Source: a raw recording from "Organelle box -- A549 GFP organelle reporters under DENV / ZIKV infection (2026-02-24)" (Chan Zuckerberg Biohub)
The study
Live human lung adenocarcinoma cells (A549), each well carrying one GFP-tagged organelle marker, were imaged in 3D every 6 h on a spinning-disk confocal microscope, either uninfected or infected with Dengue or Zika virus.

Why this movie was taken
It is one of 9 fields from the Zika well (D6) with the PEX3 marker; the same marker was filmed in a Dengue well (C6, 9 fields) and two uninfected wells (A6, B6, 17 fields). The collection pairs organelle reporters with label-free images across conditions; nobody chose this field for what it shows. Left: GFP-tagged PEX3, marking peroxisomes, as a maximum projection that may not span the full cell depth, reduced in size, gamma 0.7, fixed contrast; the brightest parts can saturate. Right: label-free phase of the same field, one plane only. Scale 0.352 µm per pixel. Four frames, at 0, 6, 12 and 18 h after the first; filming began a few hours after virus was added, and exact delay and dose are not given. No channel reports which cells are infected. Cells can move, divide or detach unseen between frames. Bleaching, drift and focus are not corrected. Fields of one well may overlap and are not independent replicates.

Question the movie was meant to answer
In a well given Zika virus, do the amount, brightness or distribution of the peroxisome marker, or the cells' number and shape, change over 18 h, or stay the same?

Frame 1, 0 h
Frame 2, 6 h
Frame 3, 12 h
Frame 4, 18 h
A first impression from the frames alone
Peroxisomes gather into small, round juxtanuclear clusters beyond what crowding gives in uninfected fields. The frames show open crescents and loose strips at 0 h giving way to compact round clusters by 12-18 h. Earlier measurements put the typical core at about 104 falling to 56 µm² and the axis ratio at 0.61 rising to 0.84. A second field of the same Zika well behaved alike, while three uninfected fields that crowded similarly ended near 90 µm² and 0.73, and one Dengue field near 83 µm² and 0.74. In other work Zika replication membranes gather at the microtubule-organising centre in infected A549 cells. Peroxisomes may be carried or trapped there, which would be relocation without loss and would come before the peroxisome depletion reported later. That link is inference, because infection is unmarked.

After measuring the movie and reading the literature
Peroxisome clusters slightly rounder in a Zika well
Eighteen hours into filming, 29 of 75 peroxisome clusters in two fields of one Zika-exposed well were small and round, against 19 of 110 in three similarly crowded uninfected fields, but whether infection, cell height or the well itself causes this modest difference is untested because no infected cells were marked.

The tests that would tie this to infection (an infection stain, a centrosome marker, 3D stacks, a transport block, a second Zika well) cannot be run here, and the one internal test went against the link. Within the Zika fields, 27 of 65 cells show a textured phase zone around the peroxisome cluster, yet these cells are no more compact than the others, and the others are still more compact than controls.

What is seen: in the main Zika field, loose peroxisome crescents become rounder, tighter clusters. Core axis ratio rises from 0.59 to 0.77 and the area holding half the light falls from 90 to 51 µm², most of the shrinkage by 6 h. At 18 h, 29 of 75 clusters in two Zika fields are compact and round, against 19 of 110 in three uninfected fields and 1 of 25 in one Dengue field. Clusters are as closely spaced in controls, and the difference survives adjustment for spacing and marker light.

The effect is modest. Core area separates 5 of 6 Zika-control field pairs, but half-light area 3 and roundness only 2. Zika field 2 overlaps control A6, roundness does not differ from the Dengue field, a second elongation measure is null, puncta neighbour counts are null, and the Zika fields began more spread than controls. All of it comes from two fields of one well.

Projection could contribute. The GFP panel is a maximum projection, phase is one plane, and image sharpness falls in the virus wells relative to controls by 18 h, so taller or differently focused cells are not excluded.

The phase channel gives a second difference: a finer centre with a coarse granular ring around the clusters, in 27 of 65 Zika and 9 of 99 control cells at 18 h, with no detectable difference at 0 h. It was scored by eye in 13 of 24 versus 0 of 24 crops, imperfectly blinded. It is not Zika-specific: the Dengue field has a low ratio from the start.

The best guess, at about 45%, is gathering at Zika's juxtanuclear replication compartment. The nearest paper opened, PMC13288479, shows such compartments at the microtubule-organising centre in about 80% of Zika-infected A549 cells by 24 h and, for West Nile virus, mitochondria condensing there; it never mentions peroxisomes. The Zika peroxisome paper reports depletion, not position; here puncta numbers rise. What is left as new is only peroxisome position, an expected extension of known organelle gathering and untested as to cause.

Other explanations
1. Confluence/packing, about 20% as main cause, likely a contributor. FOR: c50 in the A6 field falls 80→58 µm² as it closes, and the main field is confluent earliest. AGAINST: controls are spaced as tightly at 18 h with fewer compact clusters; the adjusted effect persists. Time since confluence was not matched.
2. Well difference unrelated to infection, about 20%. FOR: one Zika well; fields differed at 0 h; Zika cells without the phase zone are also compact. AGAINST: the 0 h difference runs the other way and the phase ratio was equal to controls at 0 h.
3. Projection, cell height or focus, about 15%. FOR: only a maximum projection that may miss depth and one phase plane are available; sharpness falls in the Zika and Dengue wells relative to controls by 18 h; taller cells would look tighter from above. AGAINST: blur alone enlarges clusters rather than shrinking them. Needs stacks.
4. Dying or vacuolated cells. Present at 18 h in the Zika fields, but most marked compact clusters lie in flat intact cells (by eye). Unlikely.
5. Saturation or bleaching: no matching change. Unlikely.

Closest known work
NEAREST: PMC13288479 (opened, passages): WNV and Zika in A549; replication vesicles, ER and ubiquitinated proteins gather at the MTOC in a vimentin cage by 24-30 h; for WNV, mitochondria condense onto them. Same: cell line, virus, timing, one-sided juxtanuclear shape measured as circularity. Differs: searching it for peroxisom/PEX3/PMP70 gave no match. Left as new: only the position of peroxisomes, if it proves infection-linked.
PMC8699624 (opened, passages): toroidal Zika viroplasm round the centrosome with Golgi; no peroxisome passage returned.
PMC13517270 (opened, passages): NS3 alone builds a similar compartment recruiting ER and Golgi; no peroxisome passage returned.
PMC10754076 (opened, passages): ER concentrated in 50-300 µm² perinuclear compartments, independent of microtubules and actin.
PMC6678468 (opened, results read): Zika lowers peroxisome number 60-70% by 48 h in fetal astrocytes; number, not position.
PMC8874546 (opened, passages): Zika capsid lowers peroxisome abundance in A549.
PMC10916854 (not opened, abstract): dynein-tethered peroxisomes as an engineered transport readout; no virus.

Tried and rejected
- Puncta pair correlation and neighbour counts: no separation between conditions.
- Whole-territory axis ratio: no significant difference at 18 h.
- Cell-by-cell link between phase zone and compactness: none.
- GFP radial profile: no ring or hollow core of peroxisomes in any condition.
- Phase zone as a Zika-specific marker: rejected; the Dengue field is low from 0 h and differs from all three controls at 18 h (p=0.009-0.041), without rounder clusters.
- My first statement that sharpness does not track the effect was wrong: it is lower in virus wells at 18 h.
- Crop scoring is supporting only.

### About this task
Report how many lines above include "reporters". Nothing else.

### Completed exercise
2